TASK DIRECTIONS: The entries are to be given back verbatim; no picture is to be copied.

Data entries:
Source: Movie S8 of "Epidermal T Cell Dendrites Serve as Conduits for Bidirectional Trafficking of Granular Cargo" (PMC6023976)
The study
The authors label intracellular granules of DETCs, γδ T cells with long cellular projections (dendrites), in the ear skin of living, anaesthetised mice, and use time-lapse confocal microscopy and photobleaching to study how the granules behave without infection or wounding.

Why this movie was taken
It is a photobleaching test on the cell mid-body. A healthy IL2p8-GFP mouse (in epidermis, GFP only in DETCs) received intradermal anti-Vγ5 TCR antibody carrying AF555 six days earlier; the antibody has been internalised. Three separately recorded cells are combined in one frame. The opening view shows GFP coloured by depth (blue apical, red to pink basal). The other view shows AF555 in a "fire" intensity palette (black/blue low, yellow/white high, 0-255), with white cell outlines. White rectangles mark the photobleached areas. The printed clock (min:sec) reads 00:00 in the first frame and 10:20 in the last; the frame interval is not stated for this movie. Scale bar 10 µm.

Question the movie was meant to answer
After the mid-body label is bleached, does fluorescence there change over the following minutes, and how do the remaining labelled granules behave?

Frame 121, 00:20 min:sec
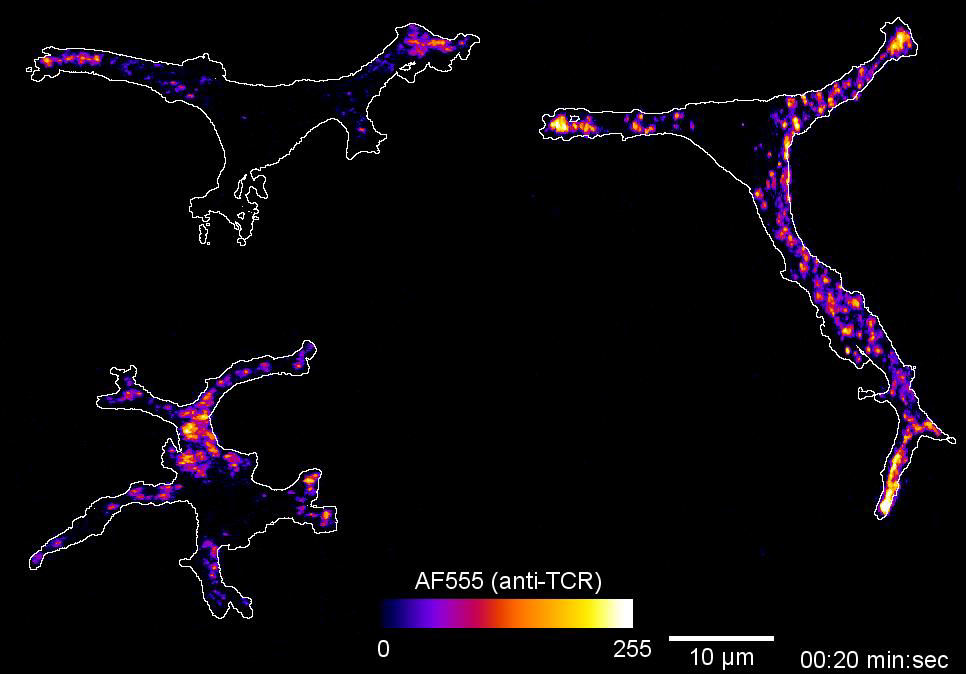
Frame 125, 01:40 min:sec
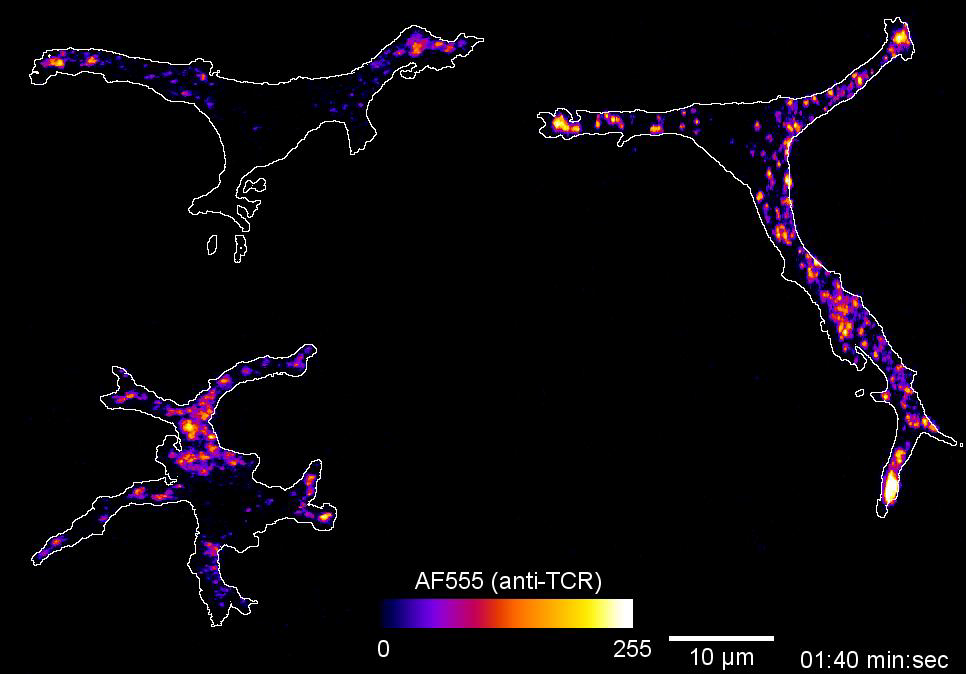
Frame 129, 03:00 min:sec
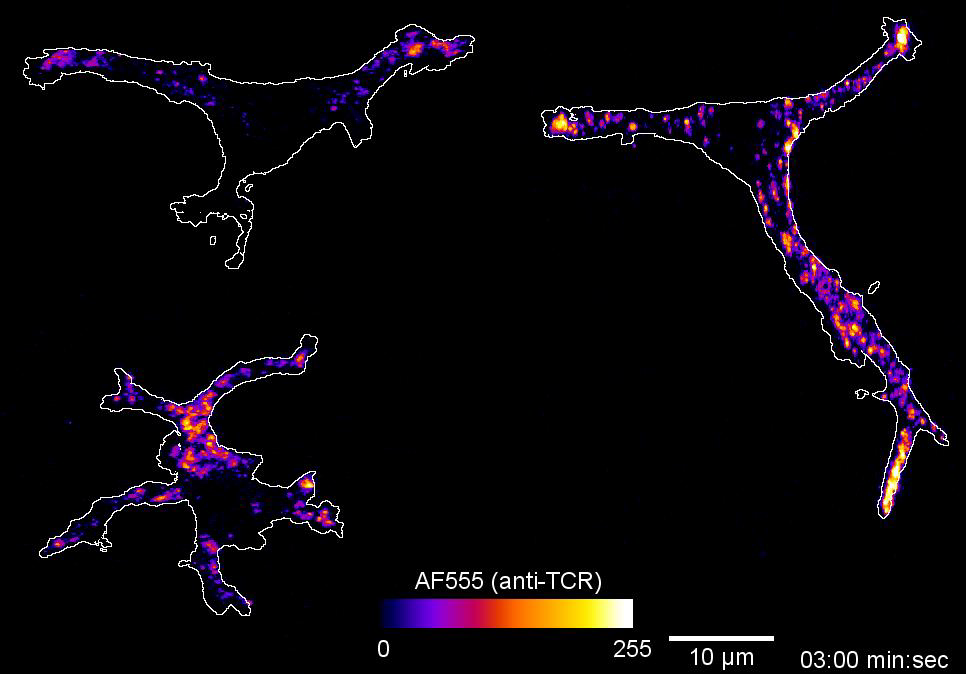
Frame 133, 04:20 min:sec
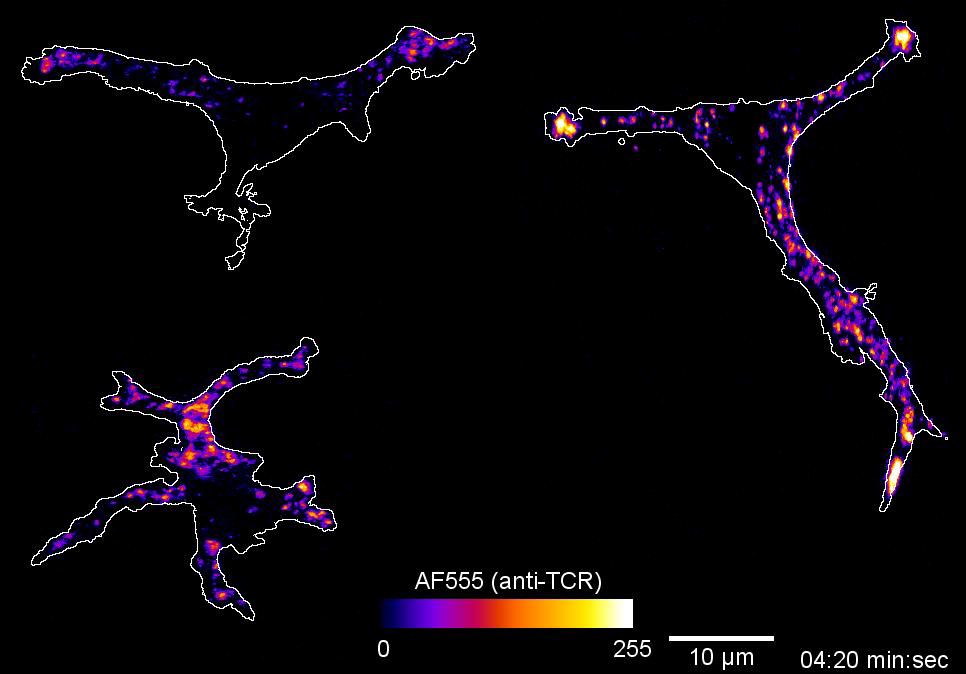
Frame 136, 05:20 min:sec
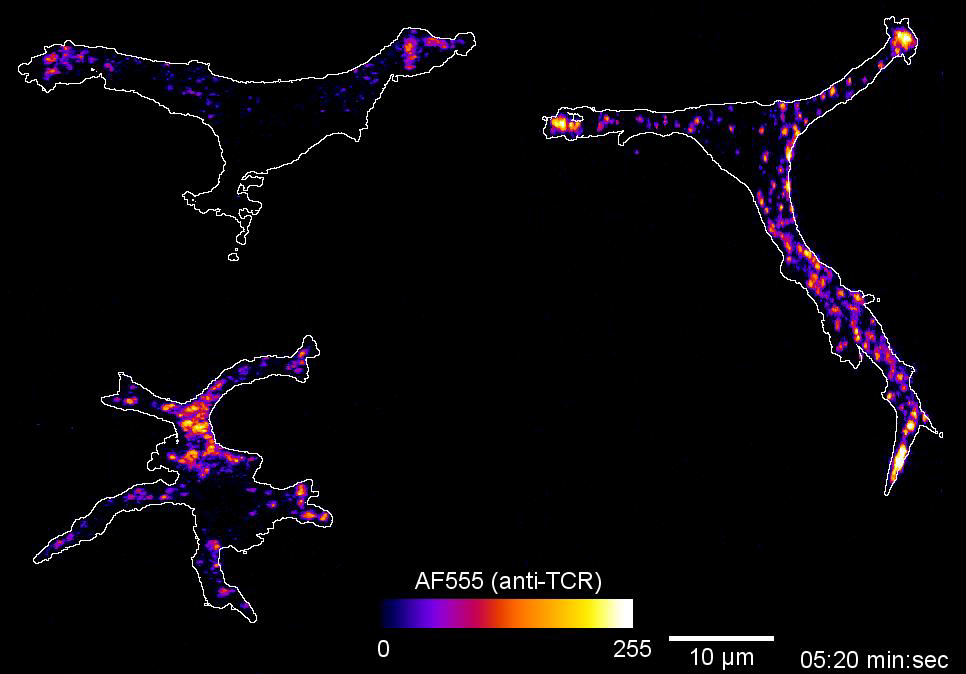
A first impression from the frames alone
The bleached body divides into an upper zone that granules enter and a lower zone they do not. Seen: before bleaching, granules filled the body. Afterwards, spots scatter across the upper body from about 05:00. The lower body, only a few micrometres further on and bordered by labelled granules at the dendrite junction, is still almost empty at 10:20; one spot at 04:40 was gone 20 s later. Established: motor-driven endosomes could cross this distance in seconds. Inference: the body may contain a through-route linking the dendrites and a separate, slowly exchanging store around or below the nucleus. The slow mid-body recovery would then reflect two granule pools rather than one slow pool. The original granules may still be present there but bleached, so emptiness means lack of exchange, not lack of granules.

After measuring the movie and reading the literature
Bleached T cell body refills unevenly
In one of three skin T cells whose middle was bleached, glowing granules returned within ten minutes along the side joining its dendrites and along the junction edge but hardly entered the lower-left corner, on the evidence of only about seven granules; a second cell was borderline and the third showed nothing of the kind.

Epidermal T cells carry swallowed TCR antibody in granules. The movie bleaches the middle of three cells and watches labelled granules return. The first reader saw one body divide into an upper zone that refills and a lower zone that does not. The tests of mechanism, a nuclear label, z-stacks and photoconverted granules, cannot be run on this projection.

The unevenness is clear in 1 of 3 cells, but its shape differs. Before bleaching, the lower-left body was nearly as full as the upper-left (11 versus 15 spots). At 440-620 s the upper-left holds 6.3 spots per frame and the lower-left 0.7, at any threshold tried in the same order. At 2-4 µm from unbleached cytoplasm the upper part has recovered 7-9% and the lower about 1%; within 1 µm the order reverses, 10% against 45%, because the lower right, beside the labelled junction, refills well. The empty part is a lower-left pocket, and dim granules visit it briefly.

Is it more than distance and luck? Random walkers started from the real granules put 2.6-3.1 spots in the lower-left where 0.7 were seen, though they also underfill the upper-left. Letting each simulation choose its own emptiest half, the observed 4.6% has P of 0.05-0.11 for slow motion and 0 of 250 for faster motion. In the same test cell 1 is borderline at best (P 0.05-0.26 at the two faster settings) and cell 3 is ordinary. The result rests on about seven granules, with no correction for picking one cell.

A through-route beside a separate perinuclear store remains untested: bleached granules are invisible, and a GFP-dark spot at the pocket's border might be a nucleolus or a vacuole. One cell in S7 gives partial support: a body region leading to no dendrite stays dark for 30 minutes, though the recording fades and distance is uncontrolled. Against a closed store, Figure 5B shows one bleached mid-body carrying granules again by 113 minutes (by eye).

The source reports slow mid-body recovery as one curve and names the unconnected area in S7. A slow perinuclear cloud beside mobile peripheral endosomes is known in cultured cells (PMC4930482). What is left as new is one unevenly refilled body. The likeliest reading is ordinary: sparse traffic between dendrites leaves a dead-end corner unvisited for ten minutes. Chance is the main rival.

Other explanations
1) Chance: about seven persistent granules with clustered entry, and one cell picked of three; about 30%. For: P 0.05-0.15 at the slow-motion end, uncorrected for cell choice; cell 3 ordinary. Against: 0 of 250 at D 0.8 and 1.5. 2) A distinct, slowly exchanging pool around or below the nucleus (first reader); about 10%. For: the pocket was full before bleaching; S7. Against: bleached granules are invisible so retention is unseen; Figure 5B refills by 113 min; no nuclear marker or z. 3) Display or depth artefact; about 5%. For: Methods threshold background and stretch contrast, and the pocket is 95% exact zeros late. Against: it was bright before bleaching and the ordering holds at every spot threshold; both halves start near zero at 20 s. 4) Plain distance from the source: does not by itself fit cell 2; sufficient for cell 3, and for cell 1 at D 0.8 (borderline at D 1.5).

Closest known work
Nearest opened: PMC6023976 (source): same cells, slow mid-body recovery, and an unconnected body area in S7. Left as new: only that one bleached body refilled unequally inside itself. PMC4930482 (opened, passages): a relatively immobile perinuclear vesicle cloud and a mobile peripheral contingent, organised by RNF26; same two-mobility principle, but in cultured MelJuSo/HeLa cells and by tracking, not T cells, skin or local bleaching. Not opened, search openings only: PMC8316374 (SNX19 tethers endolysosomes to ER, lowers motility), PMC10505911 (perinuclear vimentin/RNF26 retention), PMC12864862 (perinuclear lysosomes less mobile).

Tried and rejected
Palette inversion failed first because of a wrong colour-bar range, corrected in checks. Outline mask lost cell 3, replaced by the GFP mask. Simple upper/lower split is confounded by the right strip. Continuous diffusion model: cell 2 lower-left 0.52 seen vs 4.1-5.0, but upper-left also below model (4.86 vs 6.8-7.3) and right strip above (15.0 vs 7.4); cell 1 far lower 0.23 vs 0.35-0.66; cell 3 far lower 2.39 vs 1.3-1.8, no deficit. The two models disagree on whether the upper-left is over- or under-filled. First particle simulation crashed, redone. View of S6 failed as it was not opened. Limits: static GFP mask, 2-D projection, fading uncorrected, walkers not motor driven, P values not corrected for cell choice.

ANSWER BOX:
Source: Movie S8 of "Epidermal T Cell Dendrites Serve as Conduits for Bidirectional Trafficking of Granular Cargo" (PMC6023976)
The study
The authors label intracellular granules of DETCs, γδ T cells with long cellular projections (dendrites), in the ear skin of living, anaesthetised mice, and use time-lapse confocal microscopy and photobleaching to study how the granules behave without infection or wounding.

Why this movie was taken
It is a photobleaching test on the cell mid-body. A healthy IL2p8-GFP mouse (in epidermis, GFP only in DETCs) received intradermal anti-Vγ5 TCR antibody carrying AF555 six days earlier; the antibody has been internalised. Three separately recorded cells are combined in one frame. The opening view shows GFP coloured by depth (blue apical, red to pink basal). The other view shows AF555 in a "fire" intensity palette (black/blue low, yellow/white high, 0-255), with white cell outlines. White rectangles mark the photobleached areas. The printed clock (min:sec) reads 00:00 in the first frame and 10:20 in the last; the frame interval is not stated for this movie. Scale bar 10 µm.

Question the movie was meant to answer
After the mid-body label is bleached, does fluorescence there change over the following minutes, and how do the remaining labelled granules behave?

Frame 121, 00:20 min:sec
Frame 125, 01:40 min:sec
Frame 129, 03:00 min:sec
Frame 133, 04:20 min:sec
Frame 136, 05:20 min:sec
A first impression from the frames alone
The bleached body divides into an upper zone that granules enter and a lower zone they do not. Seen: before bleaching, granules filled the body. Afterwards, spots scatter across the upper body from about 05:00. The lower body, only a few micrometres further on and bordered by labelled granules at the dendrite junction, is still almost empty at 10:20; one spot at 04:40 was gone 20 s later. Established: motor-driven endosomes could cross this distance in seconds. Inference: the body may contain a through-route linking the dendrites and a separate, slowly exchanging store around or below the nucleus. The slow mid-body recovery would then reflect two granule pools rather than one slow pool. The original granules may still be present there but bleached, so emptiness means lack of exchange, not lack of granules.

After measuring the movie and reading the literature
Bleached T cell body refills unevenly
In one of three skin T cells whose middle was bleached, glowing granules returned within ten minutes along the side joining its dendrites and along the junction edge but hardly entered the lower-left corner, on the evidence of only about seven granules; a second cell was borderline and the third showed nothing of the kind.

Epidermal T cells carry swallowed TCR antibody in granules. The movie bleaches the middle of three cells and watches labelled granules return. The first reader saw one body divide into an upper zone that refills and a lower zone that does not. The tests of mechanism, a nuclear label, z-stacks and photoconverted granules, cannot be run on this projection.

The unevenness is clear in 1 of 3 cells, but its shape differs. Before bleaching, the lower-left body was nearly as full as the upper-left (11 versus 15 spots). At 440-620 s the upper-left holds 6.3 spots per frame and the lower-left 0.7, at any threshold tried in the same order. At 2-4 µm from unbleached cytoplasm the upper part has recovered 7-9% and the lower about 1%; within 1 µm the order reverses, 10% against 45%, because the lower right, beside the labelled junction, refills well. The empty part is a lower-left pocket, and dim granules visit it briefly.

Is it more than distance and luck? Random walkers started from the real granules put 2.6-3.1 spots in the lower-left where 0.7 were seen, though they also underfill the upper-left. Letting each simulation choose its own emptiest half, the observed 4.6% has P of 0.05-0.11 for slow motion and 0 of 250 for faster motion. In the same test cell 1 is borderline at best (P 0.05-0.26 at the two faster settings) and cell 3 is ordinary. The result rests on about seven granules, with no correction for picking one cell.

A through-route beside a separate perinuclear store remains untested: bleached granules are invisible, and a GFP-dark spot at the pocket's border might be a nucleolus or a vacuole. One cell in S7 gives partial support: a body region leading to no dendrite stays dark for 30 minutes, though the recording fades and distance is uncontrolled. Against a closed store, Figure 5B shows one bleached mid-body carrying granules again by 113 minutes (by eye).

The source reports slow mid-body recovery as one curve and names the unconnected area in S7. A slow perinuclear cloud beside mobile peripheral endosomes is known in cultured cells (PMC4930482). What is left as new is one unevenly refilled body. The likeliest reading is ordinary: sparse traffic between dendrites leaves a dead-end corner unvisited for ten minutes. Chance is the main rival.

Other explanations
1) Chance: about seven persistent granules with clustered entry, and one cell picked of three; about 30%. For: P 0.05-0.15 at the slow-motion end, uncorrected for cell choice; cell 3 ordinary. Against: 0 of 250 at D 0.8 and 1.5. 2) A distinct, slowly exchanging pool around or below the nucleus (first reader); about 10%. For: the pocket was full before bleaching; S7. Against: bleached granules are invisible so retention is unseen; Figure 5B refills by 113 min; no nuclear marker or z. 3) Display or depth artefact; about 5%. For: Methods threshold background and stretch contrast, and the pocket is 95% exact zeros late. Against: it was bright before bleaching and the ordering holds at every spot threshold; both halves start near zero at 20 s. 4) Plain distance from the source: does not by itself fit cell 2; sufficient for cell 3, and for cell 1 at D 0.8 (borderline at D 1.5).

Closest known work
Nearest opened: PMC6023976 (source): same cells, slow mid-body recovery, and an unconnected body area in S7. Left as new: only that one bleached body refilled unequally inside itself. PMC4930482 (opened, passages): a relatively immobile perinuclear vesicle cloud and a mobile peripheral contingent, organised by RNF26; same two-mobility principle, but in cultured MelJuSo/HeLa cells and by tracking, not T cells, skin or local bleaching. Not opened, search openings only: PMC8316374 (SNX19 tethers endolysosomes to ER, lowers motility), PMC10505911 (perinuclear vimentin/RNF26 retention), PMC12864862 (perinuclear lysosomes less mobile).

Tried and rejected
Palette inversion failed first because of a wrong colour-bar range, corrected in checks. Outline mask lost cell 3, replaced by the GFP mask. Simple upper/lower split is confounded by the right strip. Continuous diffusion model: cell 2 lower-left 0.52 seen vs 4.1-5.0, but upper-left also below model (4.86 vs 6.8-7.3) and right strip above (15.0 vs 7.4); cell 1 far lower 0.23 vs 0.35-0.66; cell 3 far lower 2.39 vs 1.3-1.8, no deficit. The two models disagree on whether the upper-left is over- or under-filled. First particle simulation crashed, redone. View of S6 failed as it was not opened. Limits: static GFP mask, 2-D projection, fading uncorrected, walkers not motor driven, P values not corrected for cell choice.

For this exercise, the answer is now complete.